The Act identifies the following transactions as affected transactions:

  • A transaction or series of transactions amounting to the disposal of all or the greater part of the assets or undertaking (“disposal”) of a regulated company;

  • An amalgamation or merger (”merger”), if it involves at least one regulated company;

  • A scheme of arrangement (“scheme”) between a regulated company and its shareholders;

  • The acquisition of, or announced intention to acquire, a beneficial interest in any voting securities of a regulated company (“acquiring a beneficial interest”);

  • The announced intention to acquire a beneficial interest in the remaining voting securities of a regulated company not already held by a person or persons acting in concert (“acquiring a beneficial interest”);

  • a mandatory offer; an

  • a compulsory acquisition.

If a company is a regulated company and the intended transaction falls within one of the above-mentioned transactions, then the Act requires that very specific requirements be met before the transaction can be implemented. In some instances the board of directors is even required by the Act to take or refrain from taking certain action.

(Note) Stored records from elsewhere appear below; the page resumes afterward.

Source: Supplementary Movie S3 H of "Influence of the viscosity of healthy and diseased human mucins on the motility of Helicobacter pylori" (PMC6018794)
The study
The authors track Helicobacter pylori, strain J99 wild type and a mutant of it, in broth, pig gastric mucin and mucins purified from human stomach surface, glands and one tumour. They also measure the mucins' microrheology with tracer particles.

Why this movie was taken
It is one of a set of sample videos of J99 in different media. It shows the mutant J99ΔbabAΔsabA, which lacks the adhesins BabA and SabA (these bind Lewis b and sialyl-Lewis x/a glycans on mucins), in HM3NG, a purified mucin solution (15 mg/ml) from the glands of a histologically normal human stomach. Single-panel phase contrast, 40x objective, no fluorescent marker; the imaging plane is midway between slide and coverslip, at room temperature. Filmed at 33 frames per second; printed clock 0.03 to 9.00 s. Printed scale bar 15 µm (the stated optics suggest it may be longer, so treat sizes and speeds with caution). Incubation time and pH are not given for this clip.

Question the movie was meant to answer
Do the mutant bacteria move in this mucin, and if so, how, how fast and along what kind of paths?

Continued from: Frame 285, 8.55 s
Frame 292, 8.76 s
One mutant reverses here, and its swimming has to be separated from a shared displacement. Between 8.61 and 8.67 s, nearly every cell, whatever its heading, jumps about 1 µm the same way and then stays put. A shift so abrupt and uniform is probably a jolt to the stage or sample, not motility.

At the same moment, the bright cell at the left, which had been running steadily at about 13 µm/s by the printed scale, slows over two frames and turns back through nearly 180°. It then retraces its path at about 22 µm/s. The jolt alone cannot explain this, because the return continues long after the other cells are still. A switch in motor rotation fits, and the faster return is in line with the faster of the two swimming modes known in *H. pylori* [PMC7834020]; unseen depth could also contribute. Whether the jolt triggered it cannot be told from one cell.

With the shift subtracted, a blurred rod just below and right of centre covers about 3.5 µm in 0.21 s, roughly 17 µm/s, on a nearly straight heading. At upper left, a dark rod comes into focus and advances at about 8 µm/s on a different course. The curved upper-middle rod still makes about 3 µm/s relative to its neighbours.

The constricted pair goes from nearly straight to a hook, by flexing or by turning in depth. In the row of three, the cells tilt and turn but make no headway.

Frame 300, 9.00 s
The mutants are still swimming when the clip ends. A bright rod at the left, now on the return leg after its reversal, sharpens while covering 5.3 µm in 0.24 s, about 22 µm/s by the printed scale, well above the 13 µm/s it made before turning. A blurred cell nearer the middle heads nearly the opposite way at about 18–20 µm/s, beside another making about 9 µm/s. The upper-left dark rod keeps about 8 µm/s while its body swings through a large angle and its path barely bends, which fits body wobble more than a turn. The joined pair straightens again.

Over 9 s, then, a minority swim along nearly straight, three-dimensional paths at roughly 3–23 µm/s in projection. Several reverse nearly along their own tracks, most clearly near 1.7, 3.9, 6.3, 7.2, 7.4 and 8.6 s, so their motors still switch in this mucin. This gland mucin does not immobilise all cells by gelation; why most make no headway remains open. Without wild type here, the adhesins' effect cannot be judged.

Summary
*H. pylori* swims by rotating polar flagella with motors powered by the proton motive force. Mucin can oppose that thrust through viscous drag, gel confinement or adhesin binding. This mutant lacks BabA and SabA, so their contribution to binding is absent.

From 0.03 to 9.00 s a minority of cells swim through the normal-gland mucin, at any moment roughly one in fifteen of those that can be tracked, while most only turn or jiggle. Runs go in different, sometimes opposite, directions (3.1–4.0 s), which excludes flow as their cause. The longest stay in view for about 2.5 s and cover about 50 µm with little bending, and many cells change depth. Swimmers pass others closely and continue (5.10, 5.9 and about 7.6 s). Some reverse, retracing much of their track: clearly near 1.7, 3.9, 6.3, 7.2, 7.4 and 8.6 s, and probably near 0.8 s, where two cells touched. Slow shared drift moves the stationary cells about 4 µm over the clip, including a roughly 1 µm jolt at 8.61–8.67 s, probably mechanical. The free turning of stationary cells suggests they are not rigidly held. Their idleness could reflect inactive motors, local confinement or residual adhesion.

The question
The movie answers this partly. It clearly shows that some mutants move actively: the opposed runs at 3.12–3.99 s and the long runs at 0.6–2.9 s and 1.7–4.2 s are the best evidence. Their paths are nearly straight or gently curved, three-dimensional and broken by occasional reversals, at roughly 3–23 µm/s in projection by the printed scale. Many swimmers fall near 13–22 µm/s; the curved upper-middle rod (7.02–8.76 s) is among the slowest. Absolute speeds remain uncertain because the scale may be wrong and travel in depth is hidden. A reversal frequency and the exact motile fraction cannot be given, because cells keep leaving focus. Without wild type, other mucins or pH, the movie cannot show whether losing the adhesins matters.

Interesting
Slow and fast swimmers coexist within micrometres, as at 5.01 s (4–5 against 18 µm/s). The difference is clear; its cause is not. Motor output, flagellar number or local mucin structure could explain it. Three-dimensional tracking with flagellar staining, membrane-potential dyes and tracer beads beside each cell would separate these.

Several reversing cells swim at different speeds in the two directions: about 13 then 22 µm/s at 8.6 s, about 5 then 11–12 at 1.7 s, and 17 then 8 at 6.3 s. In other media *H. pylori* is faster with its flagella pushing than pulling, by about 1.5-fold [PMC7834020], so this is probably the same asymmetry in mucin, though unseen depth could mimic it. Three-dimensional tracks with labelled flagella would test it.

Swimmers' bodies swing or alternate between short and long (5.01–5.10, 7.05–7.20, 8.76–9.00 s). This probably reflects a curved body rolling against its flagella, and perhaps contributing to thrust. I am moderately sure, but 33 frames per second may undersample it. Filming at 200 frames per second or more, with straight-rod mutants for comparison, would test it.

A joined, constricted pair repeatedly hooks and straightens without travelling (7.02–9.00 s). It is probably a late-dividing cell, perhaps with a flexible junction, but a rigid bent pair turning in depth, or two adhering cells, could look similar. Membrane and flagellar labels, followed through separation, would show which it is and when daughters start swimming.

While the requirements vary depending on the type of affected transaction, there are also general requirements that apply to all of the transactions; these include passing of special resolutions, and obtaining a compliance certificate from the Takeover Regulation Panel unless the transaction has been exempted by the Panel.

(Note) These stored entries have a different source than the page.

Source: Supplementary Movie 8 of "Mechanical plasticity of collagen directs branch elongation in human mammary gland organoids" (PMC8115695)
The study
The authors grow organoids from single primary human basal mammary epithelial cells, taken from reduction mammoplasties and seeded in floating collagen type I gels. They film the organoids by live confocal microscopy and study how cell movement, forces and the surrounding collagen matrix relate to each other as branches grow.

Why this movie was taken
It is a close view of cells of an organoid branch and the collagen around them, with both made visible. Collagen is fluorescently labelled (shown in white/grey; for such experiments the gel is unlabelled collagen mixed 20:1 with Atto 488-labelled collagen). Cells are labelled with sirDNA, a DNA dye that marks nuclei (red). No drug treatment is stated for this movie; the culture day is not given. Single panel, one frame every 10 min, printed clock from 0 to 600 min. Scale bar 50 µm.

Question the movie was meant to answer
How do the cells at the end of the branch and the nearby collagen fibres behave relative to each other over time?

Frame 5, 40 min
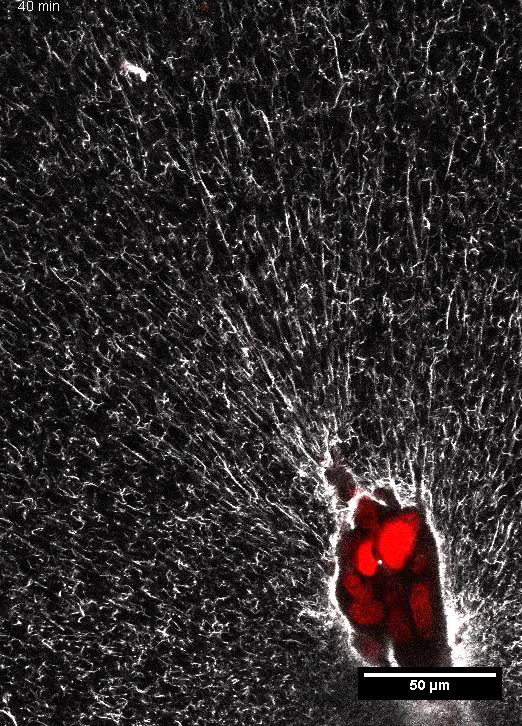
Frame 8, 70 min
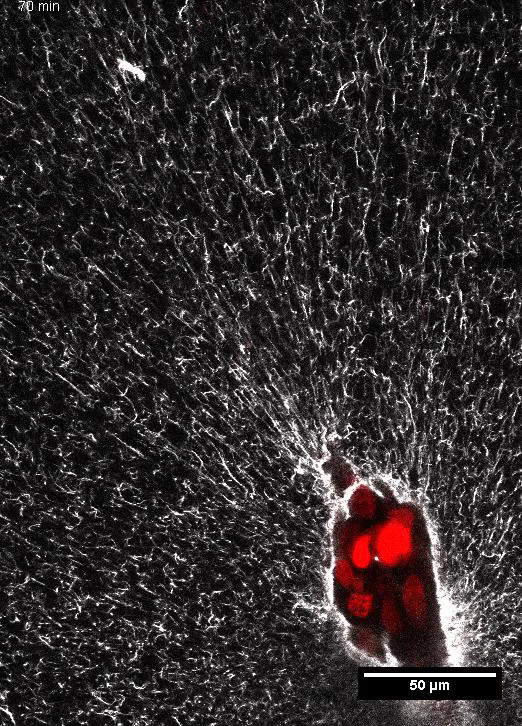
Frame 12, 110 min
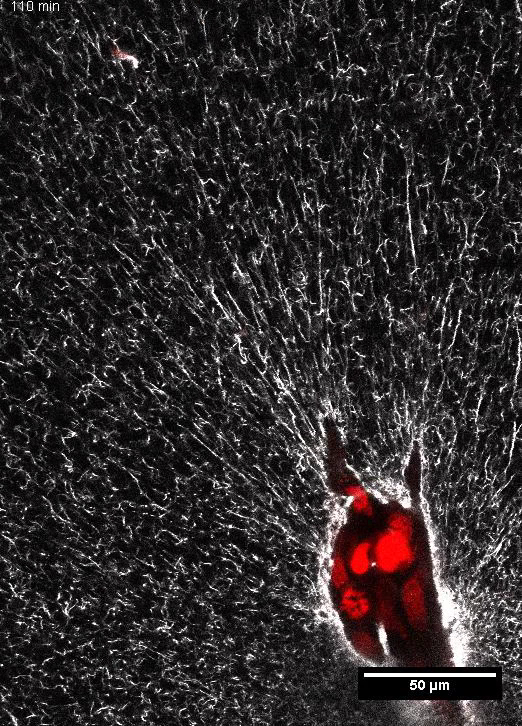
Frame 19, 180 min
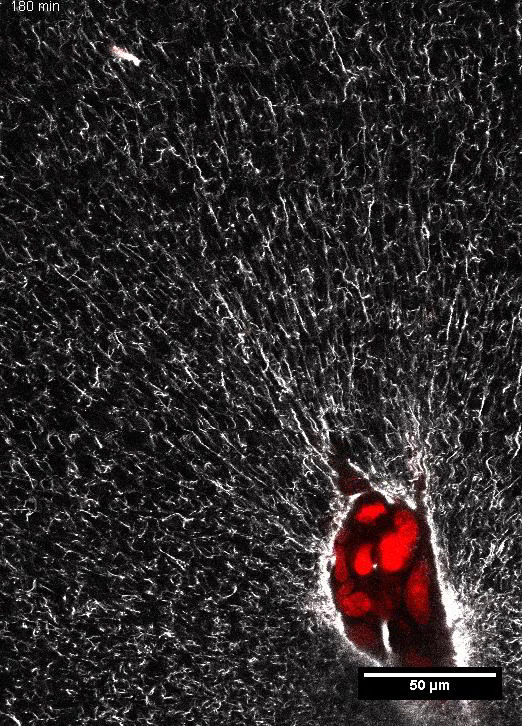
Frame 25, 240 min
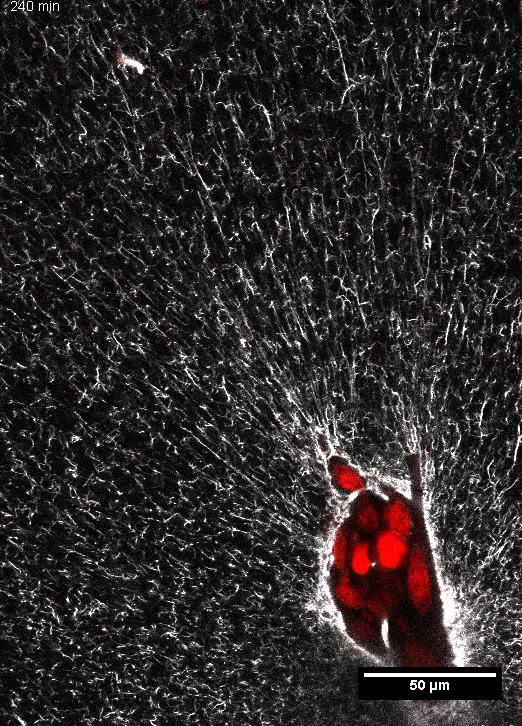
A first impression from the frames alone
Flank nuclei stream forward past a nearly stationary bright core. An elongated nucleus against the far flank starts well behind the bright pair. It appears to advance steadily until it lies beside and slightly ahead of them by about 450-460 min, roughly 30 µm forward by eye. The bright pair shifts only a few µm net. A near-flank nucleus also moves forward, perhaps 20-25 µm, and ends just behind the leader. The notes describe the body as creeping or stalled, but this holds for the core and not for the outer cells. Collective back-and-forth movement is known in these branches. A forward shear of the outer layer over a static core is a more specific pattern: the cells touching collagen may crawl along the sheath while inner cells do not. The bright, static inner cells and dimmer, mobile outer cells might also differ in lineage state (guess).

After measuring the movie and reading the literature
Side nuclei pass two stalled bright nuclei
In one breast-organoid branch, two of three tracked side nuclei move forward past two very bright nuclei that hardly move, but one movie in one plane cannot show whether a whole outer layer slides over a still core or cells simply pass two stuck cells.

The deciding tests cannot be run here. A sliding outer layer needs 3D tracks against distance from the sheath; a dying core needs a death dye; a lineage difference needs markers. This is one branch in one optical plane with about ten nuclei.

What is seen is a real difference in motion. In frames 8-47, three flank nuclei advanced 25.2, 23.8 and 12.0 µm, while three inner nuclei advanced 6.0, 3.4 and 2.7 µm, the last two being the bright pair. Two of the three flank nuclei overtook the pair; the third stayed behind and later slipped back. The near-wall leader has a possible identity swap near frames 17-19. Gel drift is small, and the collagen wall moved only 6-7 µm over the movie.

These counts favour the first reader's picture, but other measurements do not. In frames 4-17 a mid-branch nucleus moved 9.0 µm, at least as far as four flank nuclei (6.0-7.6 µm), while the pair moved slightly back. That nucleus is dim and may sit near the upper or lower wall, so it is not a clean counterexample. A second mid-branch nucleus was slow late on (1.8 µm, frames 44-61). Dense flow found no edge excess in Movie 8, or in Movie 11, but it lost about half of the fastest tracks and cannot decide.

The pair is a poor stand-in for a normal core. It is saturated and smooth and does not divide, while at least three neighbours do, including the far-flank traveller. Movie 11 appears to show the same organoid later. There the pair stays put and then breaks up, its bright area falling from 328 to 21 µm² between frames 65 and 97. I infer failing or trapped cells; dimming or focus loss may contribute, and the identity of the organoid rests on a visual match.

The source paper reports axial cohorts, uncoordinated phases and leader exchange, and Fig. 2d shows opposite motion on two sides of a branch. The nearest paper, from the same laboratory, quantifies oscillation but averages across the width. Mouse tips leave lagging cells behind as they advance. I did not view Figs 1 and 3 or the supplementary figure images.

Verdict: flank nuclei passing a stalled pair is shown in this branch. Whether a layer slides over a core cannot be told, and passage past two failing cells is the more likely account, at about 55% against 25%.

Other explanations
1. Outer layer sliding forward over a slower core by crawling on the sheath (about 25%). For: 3 of 3 flank against 3 of 3 inner nuclei in f8-47; M slow, F2 faster. Against: C as fast as the flanks; L2 at the wall reverses; dense flow shows no edge excess in Movie 8 or 11 (insensitive). Crawling and integrin dependence untested.
2. Opposite or uncoordinated cohorts with the pair stalled by chance (about 15%). For: source Fig. 2d-f, PMC10903482. Against: the stall lasts 10 h here, against a reported correlation time of about 2 h.
3. Different nuclei entering the plane in turn (about 5%). For: L1 step, F/F2 overlap. Against: F followed frame to frame, step s.d. 0.75 µm.
4. Bright core and dim edge differ in lineage: untested, no markers. Flank nuclei also brighten around mitosis, so brightness is a poor guide.

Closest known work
PMC10903482 (opened in part), nearest: same laboratory and organoids; back-and-forth axial migration in clusters, mean 0.14 µm/min, correlation time about 2 h. Same: axial, uneven motion; F at 4.2 µm/h (0.07 µm/min) is within ordinary speed. Differs: kymographs are averaged across the branch width, so edge and core are not compared. Left as new: one example of flank nuclei outrunning a stalled inner pair for 10 h.
PMC10300433 (opened in passages): mouse embryonic tips, differential motility leaves lagging cells behind; the gradient reported there is along the branch; radial speed not found in the passages read.
PMC8115695 (source, opened): cohorts and tip exchange.
PMC3689819 (abstract only): states that acinar lumen formation needs apoptotic clearance of inner cells; a possible parallel.
PMC4582177 (abstract only): culture system.

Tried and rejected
Gel or stage drift: rejected, since flank and pair differ within the same frames. Cage carrying the flanks: wall moves 6-7 µm over the whole movie, against 24-25 µm in f8-47 for F and L1. Dense flow as deciding test: rejected after it lost 40-54% of the known motion of F and L1, although it recovered an injected 3 px shift. Template match as proof that Movies 8 and 11 show one organoid: not discriminating. Pair intensity: saturated, so only the late collapse of area is used.

If none of the companies involved in the transaction fall within the definition of a regulated company, then one must consider whether the type of transaction being entered into constitutes a “fundamental transaction”.

Fundamental Transactions

Fundamental Transactions are dealt with in Part A of Chapter 5 of the Act and are divided into three specific transactions namely:

  • Disposal or sale of all or the greater part of the assets or undertaking of a company.

  • Amalgamation or merger with another company.

  • Implementation of a scheme of arrangement.

As in the case with affected transactions, the Act sets out very specific requirements for each of the three fundamental transactions. Passing of certain special resolutions are required as well as ensuring that the solvency and liquidity test is satisfied before the transaction is entered into.

If the transaction is neither an affected transaction nor a fundamental transaction then, the parties to the transaction need only ensure that any requirements set out in their respective memorandums of incorporation are complied with.

It is therefore very important to ensure that a transaction is properly categorised and carefully considered in the Act to ensure compliance with all requirements and successful implementation of the transaction.